There was, Bishop Tom Wright points out, a particular case in the Pharisees’ minds: the marriage of Herod to his former sister-in-law after his own divorce (Mark for Everyone, SPCK, 2001). How satisfying it would have been to persuade Jesus to condemn the king. But that should not distract contemporary readers from the extraordinary difficulties of this discussion in a society where many who hear it read in church will personally have experienced the hurt of divorce, and will know at first hand the many and complex factors that bring marriages to an end.

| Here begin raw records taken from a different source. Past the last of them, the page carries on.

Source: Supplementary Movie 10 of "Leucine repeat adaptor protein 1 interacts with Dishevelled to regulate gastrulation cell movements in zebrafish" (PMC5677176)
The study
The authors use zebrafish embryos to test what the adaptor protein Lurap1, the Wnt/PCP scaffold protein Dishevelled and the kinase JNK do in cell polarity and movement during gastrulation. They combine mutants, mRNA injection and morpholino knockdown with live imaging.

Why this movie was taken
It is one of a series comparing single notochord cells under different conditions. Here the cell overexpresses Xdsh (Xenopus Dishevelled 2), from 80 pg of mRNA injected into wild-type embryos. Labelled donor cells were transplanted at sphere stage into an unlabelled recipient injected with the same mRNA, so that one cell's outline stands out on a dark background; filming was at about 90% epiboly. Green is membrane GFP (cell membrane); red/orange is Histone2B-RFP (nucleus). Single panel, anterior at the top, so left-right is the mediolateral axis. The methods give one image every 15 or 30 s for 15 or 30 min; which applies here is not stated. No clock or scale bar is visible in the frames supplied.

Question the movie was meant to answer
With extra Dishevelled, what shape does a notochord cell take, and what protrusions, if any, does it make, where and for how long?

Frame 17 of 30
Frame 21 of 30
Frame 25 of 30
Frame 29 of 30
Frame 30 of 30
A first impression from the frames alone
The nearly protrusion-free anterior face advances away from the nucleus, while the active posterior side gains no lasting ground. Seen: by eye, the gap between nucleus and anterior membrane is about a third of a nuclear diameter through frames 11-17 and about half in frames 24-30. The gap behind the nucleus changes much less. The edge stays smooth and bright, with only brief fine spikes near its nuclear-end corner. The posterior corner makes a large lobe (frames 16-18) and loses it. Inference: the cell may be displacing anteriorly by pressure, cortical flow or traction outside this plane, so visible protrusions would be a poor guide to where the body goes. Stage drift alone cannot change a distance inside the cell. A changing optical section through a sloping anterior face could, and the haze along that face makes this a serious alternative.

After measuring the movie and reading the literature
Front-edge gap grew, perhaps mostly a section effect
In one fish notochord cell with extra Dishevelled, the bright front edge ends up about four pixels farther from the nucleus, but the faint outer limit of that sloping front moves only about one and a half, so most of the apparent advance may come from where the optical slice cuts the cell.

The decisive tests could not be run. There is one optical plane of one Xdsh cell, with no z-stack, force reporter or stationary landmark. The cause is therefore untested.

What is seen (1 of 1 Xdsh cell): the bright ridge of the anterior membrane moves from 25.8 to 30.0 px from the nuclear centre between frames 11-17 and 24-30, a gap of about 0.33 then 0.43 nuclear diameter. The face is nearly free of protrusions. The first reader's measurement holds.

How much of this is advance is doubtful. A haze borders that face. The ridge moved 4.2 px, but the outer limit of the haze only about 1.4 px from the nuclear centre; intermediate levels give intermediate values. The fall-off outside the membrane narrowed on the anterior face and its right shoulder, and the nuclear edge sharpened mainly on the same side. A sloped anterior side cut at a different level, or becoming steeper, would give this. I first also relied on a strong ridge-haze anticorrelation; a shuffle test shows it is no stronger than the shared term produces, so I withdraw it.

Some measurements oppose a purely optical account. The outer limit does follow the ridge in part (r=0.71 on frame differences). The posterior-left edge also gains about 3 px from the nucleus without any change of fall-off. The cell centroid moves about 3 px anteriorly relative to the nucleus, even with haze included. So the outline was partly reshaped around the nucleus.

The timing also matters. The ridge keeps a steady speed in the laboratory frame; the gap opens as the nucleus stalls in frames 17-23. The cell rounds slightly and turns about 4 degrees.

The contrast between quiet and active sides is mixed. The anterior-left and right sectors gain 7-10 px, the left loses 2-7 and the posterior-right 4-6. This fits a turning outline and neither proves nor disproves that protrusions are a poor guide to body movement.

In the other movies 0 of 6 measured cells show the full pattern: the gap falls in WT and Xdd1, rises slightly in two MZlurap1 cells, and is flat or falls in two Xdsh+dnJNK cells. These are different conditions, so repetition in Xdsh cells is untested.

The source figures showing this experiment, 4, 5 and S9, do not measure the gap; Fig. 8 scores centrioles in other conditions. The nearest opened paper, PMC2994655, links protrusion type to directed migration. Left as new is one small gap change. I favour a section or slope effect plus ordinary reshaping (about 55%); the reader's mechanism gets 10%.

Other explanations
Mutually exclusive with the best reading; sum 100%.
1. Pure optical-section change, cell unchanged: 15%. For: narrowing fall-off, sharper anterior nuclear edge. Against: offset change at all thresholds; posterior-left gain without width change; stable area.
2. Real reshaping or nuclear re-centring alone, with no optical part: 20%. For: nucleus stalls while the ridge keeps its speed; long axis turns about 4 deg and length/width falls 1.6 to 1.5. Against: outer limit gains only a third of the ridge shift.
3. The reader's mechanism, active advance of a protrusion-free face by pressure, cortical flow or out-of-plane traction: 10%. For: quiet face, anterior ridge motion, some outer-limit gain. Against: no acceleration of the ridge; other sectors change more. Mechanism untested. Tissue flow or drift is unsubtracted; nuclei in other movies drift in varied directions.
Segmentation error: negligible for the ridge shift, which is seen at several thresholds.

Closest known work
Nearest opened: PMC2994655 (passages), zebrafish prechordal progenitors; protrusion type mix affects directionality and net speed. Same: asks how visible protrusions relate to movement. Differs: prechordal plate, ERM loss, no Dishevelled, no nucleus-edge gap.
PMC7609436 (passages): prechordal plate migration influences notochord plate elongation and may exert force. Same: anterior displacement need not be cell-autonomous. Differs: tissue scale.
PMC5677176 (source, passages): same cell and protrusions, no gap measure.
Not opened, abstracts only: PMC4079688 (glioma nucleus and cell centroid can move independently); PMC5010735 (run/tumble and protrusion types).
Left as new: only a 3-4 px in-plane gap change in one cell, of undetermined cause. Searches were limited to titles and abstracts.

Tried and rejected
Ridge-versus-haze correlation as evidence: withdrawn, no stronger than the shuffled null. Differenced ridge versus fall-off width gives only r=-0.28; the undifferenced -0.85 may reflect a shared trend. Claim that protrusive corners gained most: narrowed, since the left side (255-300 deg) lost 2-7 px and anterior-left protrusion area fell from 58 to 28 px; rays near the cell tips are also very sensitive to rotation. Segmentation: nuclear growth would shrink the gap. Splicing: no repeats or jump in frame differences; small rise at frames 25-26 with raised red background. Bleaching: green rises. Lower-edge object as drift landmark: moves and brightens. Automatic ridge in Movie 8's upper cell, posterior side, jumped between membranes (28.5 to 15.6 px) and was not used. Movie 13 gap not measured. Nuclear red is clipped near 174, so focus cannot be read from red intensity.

The explanation that Jesus gives privately to the disciples seems to offer an inflexible pronouncement (Mark 10.10-12). Rather than attempt to find reasons to discount it, we might turn to a less clear-cut matter. It is hard to know exactly what is meant by the “hardness of heart” that Jesus recognises in the Pharisees (Mark 10.5), but a very similar expression is found as he heals the man with the withered hand in the synagogue on the sabbath. On that occasion, the meaning is clear. Jesus is grieved and angry at an attitude that would place rigid rules above the saving transformation of human life (Mark 3.4-5).
The narrative moves abruptly on to the arrival of parents with their children, presumably seeking blessing and healing (Mark 10.13). The disciples must share him again, in the midst of this privileged time alone, and only in sharing him will they learn properly what he has to teach them.

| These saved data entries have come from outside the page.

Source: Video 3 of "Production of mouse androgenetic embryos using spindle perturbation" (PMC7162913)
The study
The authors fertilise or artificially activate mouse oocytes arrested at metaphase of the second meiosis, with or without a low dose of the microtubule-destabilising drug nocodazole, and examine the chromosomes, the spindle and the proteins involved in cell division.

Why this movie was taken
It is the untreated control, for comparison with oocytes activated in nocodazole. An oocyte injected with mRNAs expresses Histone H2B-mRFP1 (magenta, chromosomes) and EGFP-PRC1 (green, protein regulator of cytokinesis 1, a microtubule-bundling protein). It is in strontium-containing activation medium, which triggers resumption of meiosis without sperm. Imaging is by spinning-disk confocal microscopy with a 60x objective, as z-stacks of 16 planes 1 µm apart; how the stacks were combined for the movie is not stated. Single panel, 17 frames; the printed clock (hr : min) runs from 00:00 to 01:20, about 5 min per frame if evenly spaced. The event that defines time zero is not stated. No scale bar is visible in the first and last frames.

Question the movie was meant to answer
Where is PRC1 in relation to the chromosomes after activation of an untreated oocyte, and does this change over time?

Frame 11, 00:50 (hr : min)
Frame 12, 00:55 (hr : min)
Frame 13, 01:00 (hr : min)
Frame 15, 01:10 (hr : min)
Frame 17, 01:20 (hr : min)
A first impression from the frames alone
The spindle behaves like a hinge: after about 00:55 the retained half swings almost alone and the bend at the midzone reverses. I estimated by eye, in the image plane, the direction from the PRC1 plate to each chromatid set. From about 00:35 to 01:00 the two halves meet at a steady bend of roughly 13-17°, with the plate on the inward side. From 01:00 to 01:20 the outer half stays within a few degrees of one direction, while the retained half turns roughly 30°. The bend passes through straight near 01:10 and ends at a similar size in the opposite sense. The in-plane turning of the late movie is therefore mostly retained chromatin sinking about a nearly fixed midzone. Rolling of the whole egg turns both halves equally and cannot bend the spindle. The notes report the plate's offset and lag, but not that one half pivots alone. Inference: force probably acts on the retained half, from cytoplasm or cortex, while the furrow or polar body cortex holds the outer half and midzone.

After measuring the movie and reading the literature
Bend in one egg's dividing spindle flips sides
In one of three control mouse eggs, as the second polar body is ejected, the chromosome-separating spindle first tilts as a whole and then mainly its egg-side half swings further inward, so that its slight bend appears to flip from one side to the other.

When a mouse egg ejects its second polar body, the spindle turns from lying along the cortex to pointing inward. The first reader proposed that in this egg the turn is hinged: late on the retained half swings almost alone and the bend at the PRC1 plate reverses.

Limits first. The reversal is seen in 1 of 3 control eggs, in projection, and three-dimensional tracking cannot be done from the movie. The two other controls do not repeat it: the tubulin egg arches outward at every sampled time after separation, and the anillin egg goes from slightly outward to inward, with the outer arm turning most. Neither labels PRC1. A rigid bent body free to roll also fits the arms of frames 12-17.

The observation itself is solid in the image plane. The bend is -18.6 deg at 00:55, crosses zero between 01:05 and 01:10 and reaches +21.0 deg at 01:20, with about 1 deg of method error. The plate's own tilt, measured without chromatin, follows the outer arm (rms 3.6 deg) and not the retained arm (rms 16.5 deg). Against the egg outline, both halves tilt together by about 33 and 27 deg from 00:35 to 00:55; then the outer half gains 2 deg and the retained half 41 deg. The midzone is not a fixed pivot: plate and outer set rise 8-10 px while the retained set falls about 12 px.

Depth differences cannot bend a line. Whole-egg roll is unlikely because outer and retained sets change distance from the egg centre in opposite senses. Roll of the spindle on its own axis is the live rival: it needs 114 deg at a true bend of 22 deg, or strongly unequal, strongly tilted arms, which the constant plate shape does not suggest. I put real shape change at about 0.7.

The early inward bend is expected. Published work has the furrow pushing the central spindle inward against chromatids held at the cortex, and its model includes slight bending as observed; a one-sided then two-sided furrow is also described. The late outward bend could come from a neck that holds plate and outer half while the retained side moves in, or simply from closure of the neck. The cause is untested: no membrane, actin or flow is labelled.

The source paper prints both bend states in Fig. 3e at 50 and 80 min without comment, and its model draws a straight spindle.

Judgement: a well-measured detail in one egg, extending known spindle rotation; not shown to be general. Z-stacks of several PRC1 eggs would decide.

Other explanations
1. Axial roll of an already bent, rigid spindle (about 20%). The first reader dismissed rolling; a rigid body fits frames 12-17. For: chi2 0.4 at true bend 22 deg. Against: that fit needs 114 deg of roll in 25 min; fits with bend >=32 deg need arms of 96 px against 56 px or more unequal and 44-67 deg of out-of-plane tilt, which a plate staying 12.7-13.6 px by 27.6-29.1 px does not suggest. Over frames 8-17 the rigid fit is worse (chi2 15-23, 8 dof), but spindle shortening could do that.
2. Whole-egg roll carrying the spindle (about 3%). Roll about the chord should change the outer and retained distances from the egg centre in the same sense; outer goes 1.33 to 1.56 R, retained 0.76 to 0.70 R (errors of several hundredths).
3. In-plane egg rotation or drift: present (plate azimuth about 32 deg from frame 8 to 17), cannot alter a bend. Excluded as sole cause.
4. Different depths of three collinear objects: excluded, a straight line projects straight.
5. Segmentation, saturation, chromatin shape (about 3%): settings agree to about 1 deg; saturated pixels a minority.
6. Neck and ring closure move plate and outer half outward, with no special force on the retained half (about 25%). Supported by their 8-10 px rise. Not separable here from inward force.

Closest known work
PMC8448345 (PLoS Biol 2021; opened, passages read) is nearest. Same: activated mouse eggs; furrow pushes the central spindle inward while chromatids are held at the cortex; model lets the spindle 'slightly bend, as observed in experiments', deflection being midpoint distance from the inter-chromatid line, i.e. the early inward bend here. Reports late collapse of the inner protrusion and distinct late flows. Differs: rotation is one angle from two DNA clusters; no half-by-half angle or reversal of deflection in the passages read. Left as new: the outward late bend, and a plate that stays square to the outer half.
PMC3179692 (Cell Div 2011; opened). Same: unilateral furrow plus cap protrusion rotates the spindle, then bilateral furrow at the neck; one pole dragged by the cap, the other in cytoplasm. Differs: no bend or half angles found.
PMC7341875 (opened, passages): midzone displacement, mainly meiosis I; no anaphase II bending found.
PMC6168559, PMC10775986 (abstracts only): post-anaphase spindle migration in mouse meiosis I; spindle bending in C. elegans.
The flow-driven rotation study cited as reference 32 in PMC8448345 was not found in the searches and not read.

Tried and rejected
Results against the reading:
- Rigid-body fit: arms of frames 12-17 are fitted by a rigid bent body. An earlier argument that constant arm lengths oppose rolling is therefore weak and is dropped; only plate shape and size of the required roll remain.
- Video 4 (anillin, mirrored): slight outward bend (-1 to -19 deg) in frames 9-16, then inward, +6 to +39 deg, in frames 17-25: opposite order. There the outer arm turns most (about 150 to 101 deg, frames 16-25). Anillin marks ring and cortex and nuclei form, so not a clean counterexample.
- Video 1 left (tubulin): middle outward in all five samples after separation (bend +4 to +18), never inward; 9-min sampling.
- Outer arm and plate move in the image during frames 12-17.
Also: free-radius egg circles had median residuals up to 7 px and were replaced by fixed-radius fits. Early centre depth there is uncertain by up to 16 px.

They have seen him take a child as the picture of a precious citizen of God’s Kingdom once before (Mark 9.33-37). Now he asks them to be childlike receivers of the gift of the Kingdom: people of no social status who are delighted to be given something, not defenders of the rules that exclude others from admission.
That salvation and elevation to glory are the destiny of flawed human creatures is the dazzling announcement of the writer of the Letter to the Hebrews. The Revd Dr Tim Jenkins (whose deep and luminous reading of this book in a series of sermons is available electronically at www.jesus.cam.ac.uk/chapel-choir), recommends learning Hebrews 1.1-4 by heart.
It prepares the ground for the next chapter, which notes that God finally chooses to speak to us not through angels, but through his Son; who takes on our nature in every respect, and undergoes suffering and death to make us perfect (Hebrews 2.10-12). In Christ we are all offered a better chance and a “crown of everlasting glory”.